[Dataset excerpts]
+ + +

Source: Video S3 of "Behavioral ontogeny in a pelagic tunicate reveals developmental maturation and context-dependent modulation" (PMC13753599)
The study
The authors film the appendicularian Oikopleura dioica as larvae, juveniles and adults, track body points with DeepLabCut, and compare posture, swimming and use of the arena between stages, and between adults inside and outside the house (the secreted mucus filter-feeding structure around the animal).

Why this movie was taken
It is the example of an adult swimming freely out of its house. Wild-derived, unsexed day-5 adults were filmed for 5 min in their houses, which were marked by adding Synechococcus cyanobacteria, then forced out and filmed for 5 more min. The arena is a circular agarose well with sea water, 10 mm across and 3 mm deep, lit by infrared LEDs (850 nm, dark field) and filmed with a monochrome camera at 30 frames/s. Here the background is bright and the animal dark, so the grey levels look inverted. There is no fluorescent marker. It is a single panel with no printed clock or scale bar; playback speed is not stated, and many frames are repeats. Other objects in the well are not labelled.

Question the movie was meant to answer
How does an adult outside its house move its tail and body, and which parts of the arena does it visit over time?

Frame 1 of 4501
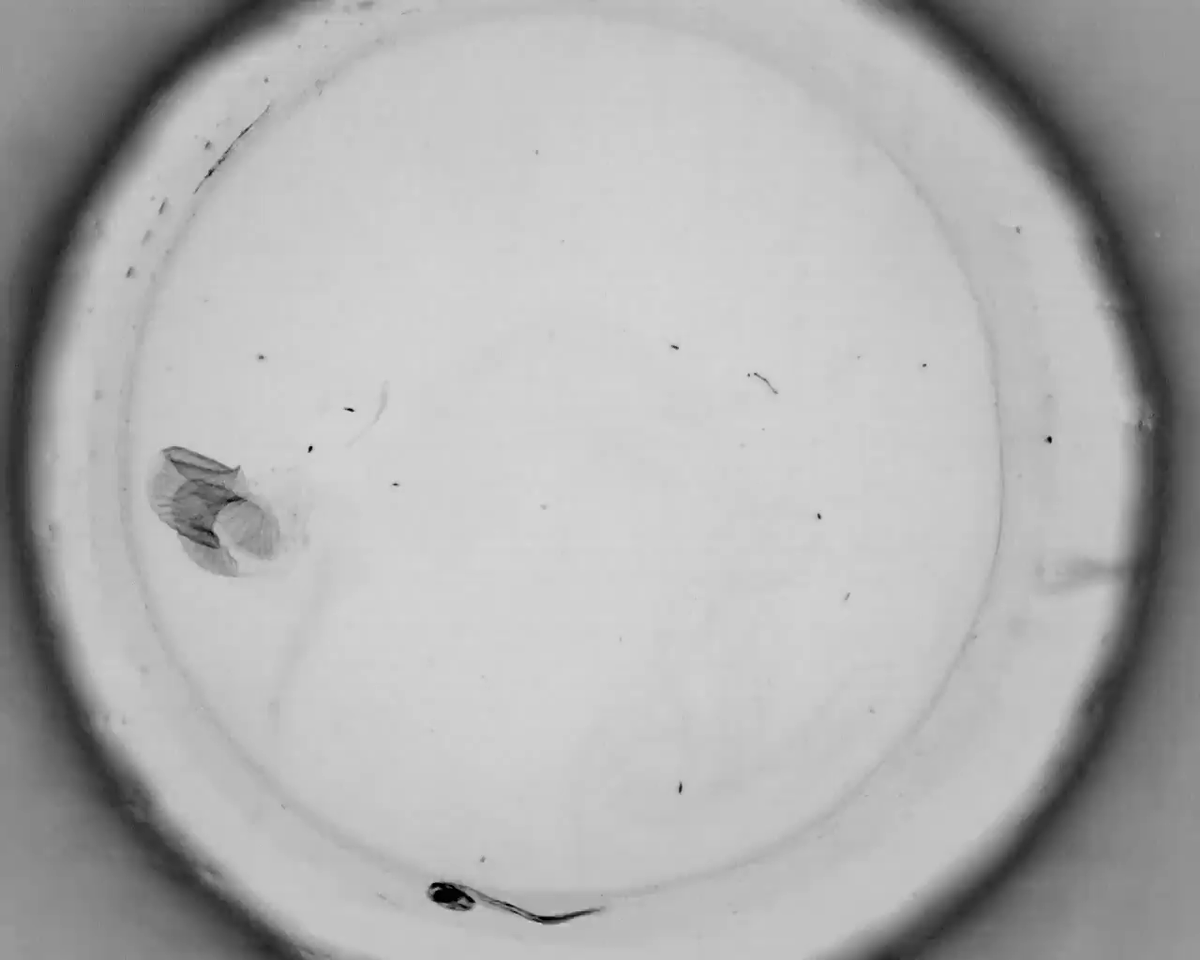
The system is an adult *Oikopleura dioica*, a tunicate that keeps its tadpole-like body for life: a compact trunk holding gut and gonad, and a long muscular tail stiffened by a notochord. In this species, motor neurons along the tail nerve cord drive a band of muscle on each side, and alternating contractions send bends down the tail. Inside the house, which the trunk epithelium secretes, those beats pump water through the food filters. Outside it, the same motor apparatus must propel the animal itself. The experiment asks how posture, tail movement and use of the arena look once that load and enclosure are gone.

The animal is now outside its house, at the margin of the well, its dense trunk and slender, gently S-curved tail fully exposed. That curve fits either a passing swimming bend or a resting posture; one frame cannot separate them. Far from it, near another stretch of the margin, lies a ribbed, folded, translucent object, probably the abandoned house: its pleated lobes resemble the filters, and trapped *Synechococcus* may explain why they stand out. With no animal inside to pump water, it should be passive. Whether the animal's place by the wall reflects preference or simply where it ended up after being forced out remains open.

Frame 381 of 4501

+ + +

[Work instruction] Copy out all of the data word for word. Do not carry over any picture.

[Solution to the problem]
Source: Video S3 of "Behavioral ontogeny in a pelagic tunicate reveals developmental maturation and context-dependent modulation" (PMC13753599)
The study
The authors film the appendicularian Oikopleura dioica as larvae, juveniles and adults, track body points with DeepLabCut, and compare posture, swimming and use of the arena between stages, and between adults inside and outside the house (the secreted mucus filter-feeding structure around the animal).

Why this movie was taken
It is the example of an adult swimming freely out of its house. Wild-derived, unsexed day-5 adults were filmed for 5 min in their houses, which were marked by adding Synechococcus cyanobacteria, then forced out and filmed for 5 more min. The arena is a circular agarose well with sea water, 10 mm across and 3 mm deep, lit by infrared LEDs (850 nm, dark field) and filmed with a monochrome camera at 30 frames/s. Here the background is bright and the animal dark, so the grey levels look inverted. There is no fluorescent marker. It is a single panel with no printed clock or scale bar; playback speed is not stated, and many frames are repeats. Other objects in the well are not labelled.

Question the movie was meant to answer
How does an adult outside its house move its tail and body, and which parts of the arena does it visit over time?

Frame 1 of 4501
The system is an adult *Oikopleura dioica*, a tunicate that keeps its tadpole-like body for life: a compact trunk holding gut and gonad, and a long muscular tail stiffened by a notochord. In this species, motor neurons along the tail nerve cord drive a band of muscle on each side, and alternating contractions send bends down the tail. Inside the house, which the trunk epithelium secretes, those beats pump water through the food filters. Outside it, the same motor apparatus must propel the animal itself. The experiment asks how posture, tail movement and use of the arena look once that load and enclosure are gone.

The animal is now outside its house, at the margin of the well, its dense trunk and slender, gently S-curved tail fully exposed. That curve fits either a passing swimming bend or a resting posture; one frame cannot separate them. Far from it, near another stretch of the margin, lies a ribbed, folded, translucent object, probably the abandoned house: its pleated lobes resemble the filters, and trapped *Synechococcus* may explain why they stand out. With no animal inside to pump water, it should be passive. Whether the animal's place by the wall reflects preference or simply where it ended up after being forced out remains open.

Frame 381 of 4501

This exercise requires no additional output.